T03: BVM2025 Hands-on Tutorial on

Implicit Neural Representations (INRs) in Medical Imaging

Sunday 09 March 2025, 14:00 am - 17:30 pm (CET)
BVM 2025 More Information


Complementary to the recent success in population-based training of deep neural networks for medical image analysis tasks there has been an exiting development and advancement of optimisation driven approaches using Implicit Neural Representations (INR). INRs, which model e.g. mappings between input coordinates and output gray values as continuous functions, are promising in various vision tasks including motion estimation, image reconstruction, denoising, superresolution, and compression. Over the last few years, those ideas have been transferred into the medical imaging field, where they offer unique advantages in adapting to task- and instance-specific challenges that have thus far prevented a wider spread adoption. Our tutorial will provide both a comprehensive overview lecture of INR research in the medical imaging domain as well as practical demonstrations and hands-on learning for interested students and researchers with little or no prior knowledge of the topic.

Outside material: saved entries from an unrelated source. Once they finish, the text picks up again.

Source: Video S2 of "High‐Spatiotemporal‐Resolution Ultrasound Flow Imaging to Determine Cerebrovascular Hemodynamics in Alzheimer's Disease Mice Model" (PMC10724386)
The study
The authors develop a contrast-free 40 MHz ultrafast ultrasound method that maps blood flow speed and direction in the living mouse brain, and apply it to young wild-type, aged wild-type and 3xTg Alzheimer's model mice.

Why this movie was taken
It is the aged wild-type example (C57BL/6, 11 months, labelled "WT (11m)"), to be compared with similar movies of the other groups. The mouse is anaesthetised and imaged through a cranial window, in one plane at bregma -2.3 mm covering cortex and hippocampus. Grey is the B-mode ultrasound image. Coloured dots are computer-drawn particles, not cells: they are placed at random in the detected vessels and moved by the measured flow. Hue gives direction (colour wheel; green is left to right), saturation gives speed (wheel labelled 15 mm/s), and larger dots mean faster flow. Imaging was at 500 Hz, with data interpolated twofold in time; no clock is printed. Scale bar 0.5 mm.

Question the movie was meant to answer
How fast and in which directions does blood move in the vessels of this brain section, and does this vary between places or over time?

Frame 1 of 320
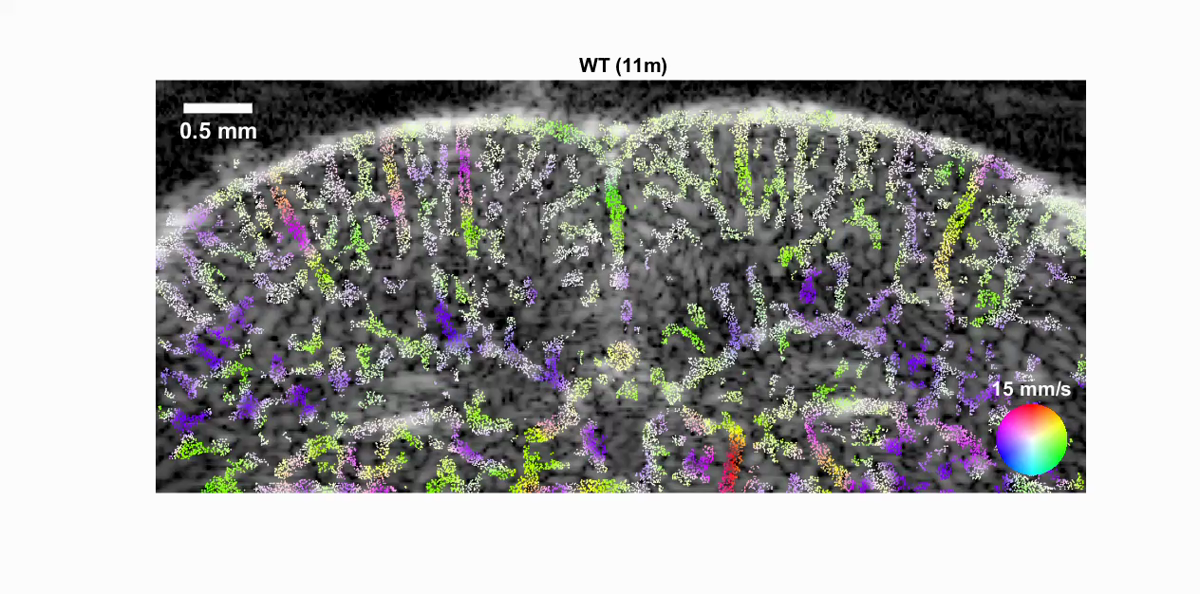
The living brain of an anaesthetised, aged wild-type mouse is being perfused across both hemispheres. Pial vessels on the cortical surface feed penetrating arterioles that carry blood down, and ascending venules bring it back. Deeper vessels supply and drain the hippocampus and the tissue below it. Red blood cells scatter the ultrasound, so their motion gives flow without injected contrast; the drawn particles display that measurement. The experiment asks how speed and direction differ between vessels, and whether flow pulses with the heartbeat, which under anaesthesia usually comes several times a second.

Blood already moves at quite different speeds. Most cortical penetrating vessels, lined up perpendicular to the surface, carry slow in-plane flow, shown by small, weakly saturated particles, while a few neighbours and the midline vessel run faster. Vessel detection thins below the cortex, probably around the white matter. Beneath this, oblique vessels slope toward the midline on both sides, probably the transverse hippocampal supply or drainage. Many deeper segments flow fast, in differing directions, as expected for larger trunks, though vessels crossing the plane would be underestimated.

Depth alone cannot separate arterioles from venules, and one frame cannot reveal pulsatility. This is the baseline.

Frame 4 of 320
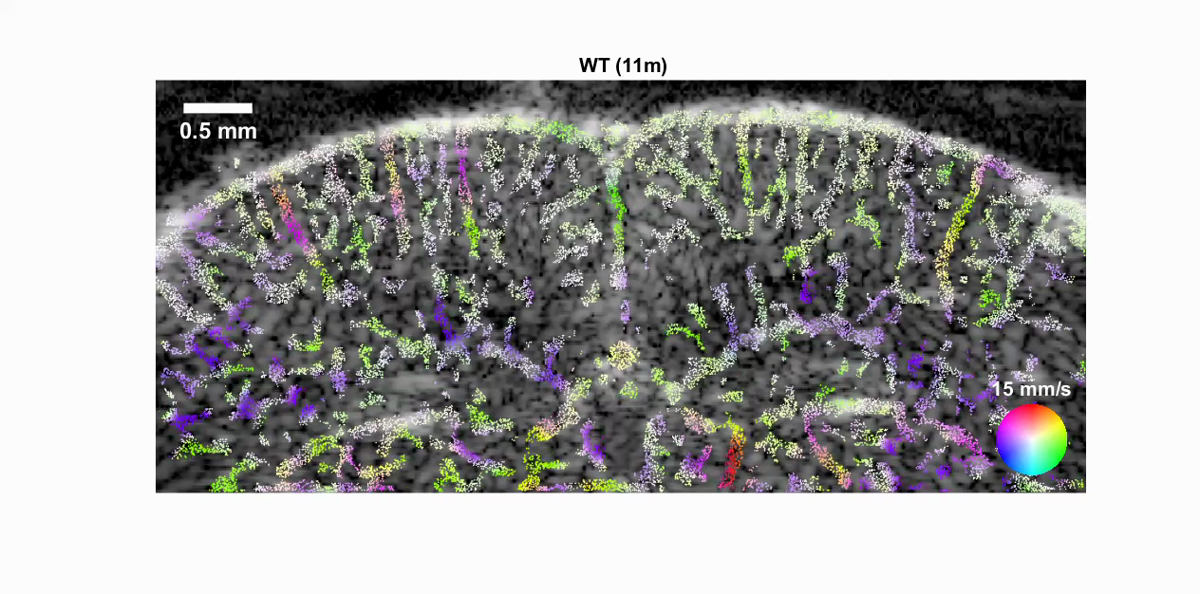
Blood keeps flowing along the same routes with no visible change in direction. The oblique cortical vessels, the midline vessel and the deep trunks keep their headings, and the slow penetrating vessels remain slow. Clocked companion movies from this study, of the same length, advance 1.25 ms per frame. At that rate about 4 ms has passed, blood at 15 mm/s would advance only about 55 µm, and the interval is a small fraction of a mouse heartbeat, so a steady flow pattern is expected.

The fastest segments, including the midline vessel and several deep lateral vessels, do look thinner and more sparsely filled: the midline vessel loses about a quarter of its particle area, slow cortical vessels only about 7-15%. The vessels themselves are unlikely to have constricted: smooth muscle acts over hundreds of milliseconds or longer. More likely, the drawn particles have been carried away from their random starting places, fastest where flow is fastest; the movies of the other mice thin out in the same way at their start. Direction and colour strength give no clear sign of a pulse yet.

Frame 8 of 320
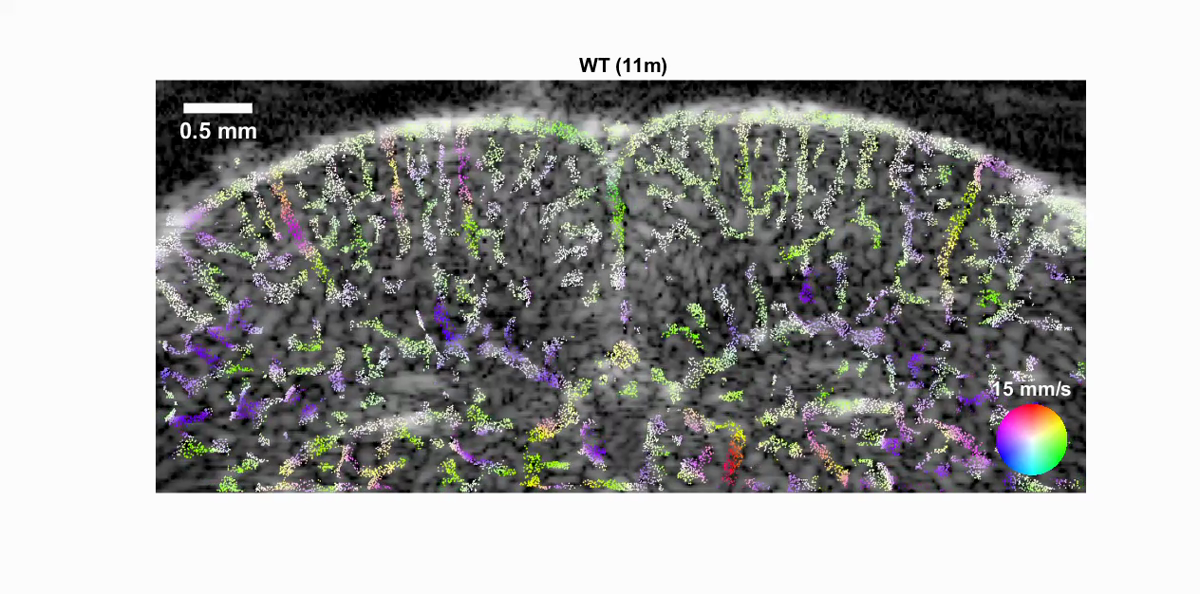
Blood keeps the same routes and broad headings over these four frames (about 5 ms), so most of the network has simply carried on flowing. Direction now helps where depth could not. The large oblique cortical vessel in one hemisphere, and the upper and middle part of its counterpart in the other, mostly carry blood up toward the pia. That makes them probable ascending venules, although the direction along the first changes abruptly at its deep end, perhaps where vessels overlap or the estimate fails.

Small local changes accumulate. One deep lateral segment pales and thins steadily, and a slender, slow stream becomes better defined beside a fast deep vessel. The first may be local slowing; the second probably reflects drawn particles lining up along the flow. Some fast cortical vessels look slightly paler, but neighbouring vessels do not clearly weaken together, so no shared heartbeat pulse is established.

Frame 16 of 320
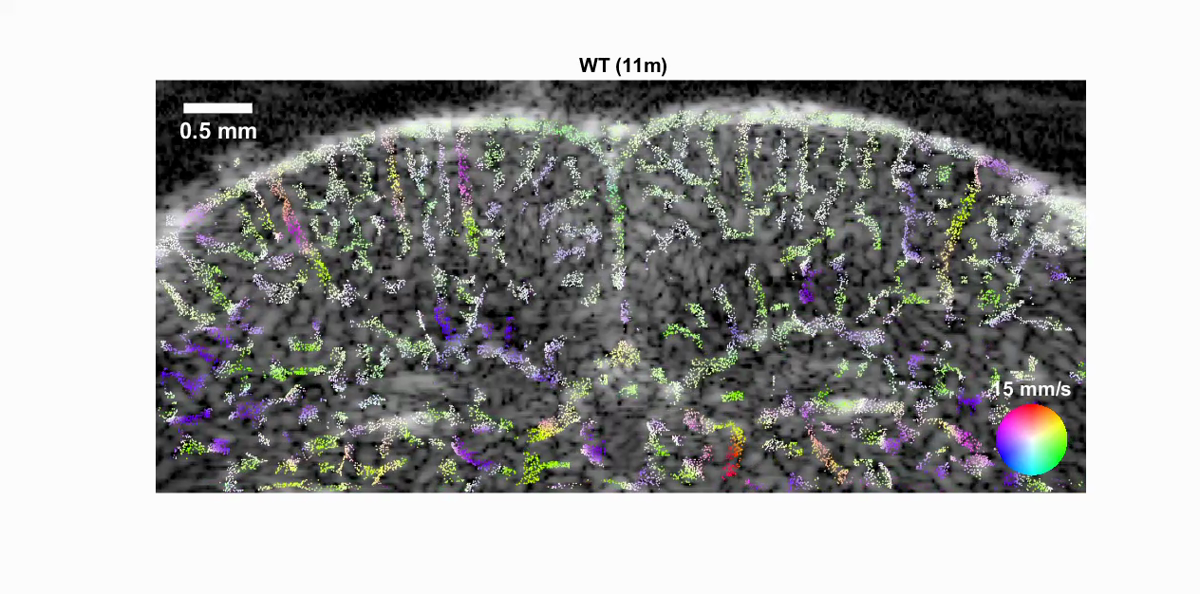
Measured flow weakens in part of the network, but this may not be blood slowing. The midline vessel and the pial flow leading into it lose colour strength together and progressively, and the upper midline flow turns slightly more downward; a slender penetrating vessel in the neighbouring cortex also fades. The large oblique vessels, the probable ascending venules, stay strongly coloured, although they pale slightly too.

About 10 ms has passed, far too fast for smooth muscle to change vessel calibre. A falling phase of the heartbeat pulse could explain it, but what fades is mainly the sideways part of the flow. The midline vessel reads almost entirely sideways, across its own axis, whereas the upward component in ascending vessels barely changes (about 1.5 to 1.3 mm/s in one hemisphere, 2.3 to 2.2 in the other). Movies of a young wild-type and a 3xTg mouse also pale in their first frames, and would hardly share this mouse's heartbeat phase, so a start-up effect of the processing probably contributes. Nothing here identifies the midline vessel as arterial.

Changes elsewhere are mixed. A lateral cortical vessel gains colour, one deep lateral segment continues to pale, and a horizontal segment deep in the same hemisphere becomes more continuous.

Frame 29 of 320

The Notebook used during the session can be accessed and edited through Colab: Open In Collab

The solution can be found on GitHub: View on Github

Also check out our INR Playground on Hugging face Spaces: Open In Hugging Face Spaces


Talks

Time Topic Contents
14:00 - 14:10 Welcome & Overview Introduction of speakers and organisational tutorial information
14:10 - 14:30 Introduction to INR Basic conceptual and mathematical foundations on INRs and associated activation functions
14:30 - 16:30 Hands-On (incl. individual breaks) Assisted programming of INR solutions for reconstruction, denoising and image registration in Jupyter notebooks
16:30 - 17:10 Advanced Topic Mini-Lectures (4x10min) 10 Minute Mini-Lecutures on challenging MRI reconstruction, rendering INRs (NERF), implicit neural image registration and multi-instance INR generalization
17:10 - 17:30 Evaluation Discussion / Q&A


Organizers

Mattias Henrich
Universität zu Lübeck
Biography

Mattias Paul Heinrich is an Associate Professor at the Institue of Medical Informatics in Lübeck, Germany, and leads a research group focusing on diverse topics in the field of Medical Deep Learning and has acquired third-party funding for various projects. His research expertise lies in the fields of data analysis, machine learning and medical imaging. Together with collaborators from UK, France and Germany within academia and industry, Mattias has published more than 50 peer-reviewed articles with high citation impact and won several international awards.

Fenja Falta
Universität zu Lübeck
Biography

Fenja is a research assistant and Ph.D. candidate at the Medical Deep Learning Lab in the Institute of Medical Informatics in Lübeck. She has a mathematical background with a M.Sc. in Computational Life Science. Her research is focused around medical image registration, leveraging a combination of population-learned models with instance-based optimization.

Ziad Al-Haj Hemidi
Universität zu Lübeck
Biography

Ziad Al-Haj Hemidi is a Ph.D. student at the Institute of Medical Informatics, University of Lübeck. He earned his B.Sc. and M.Sc. in Medical Computer Science there (2019, 2022), focusing on MRI motion correction. Since 2022, he has been researching medical imaging in Prof. Mattias Heinrich’s Medical Deep Learning group, optimizing cardiac MRI reconstruction and motion artifact reduction for the MEDICARE project. His interests include MR imaging, k-space artifact reduction, fast reconstruction, deep learning, and implicit neural representations.

Christoph Großbröhmer
Universität zu Lübeck
Biography

Christoph is a research assistant and Ph.D. candidate at the Institute of Medical Informatics at the lab of Mattias Heinrich in Lübeck, Germany. He holds an M.S. degree in Medical Engineering Science and works on improving ultrasound image analysis and reconstruction, especially for pediatric patients. He is further actively involved in research related to medical image registration and has a faible for Implicit Neural Representations.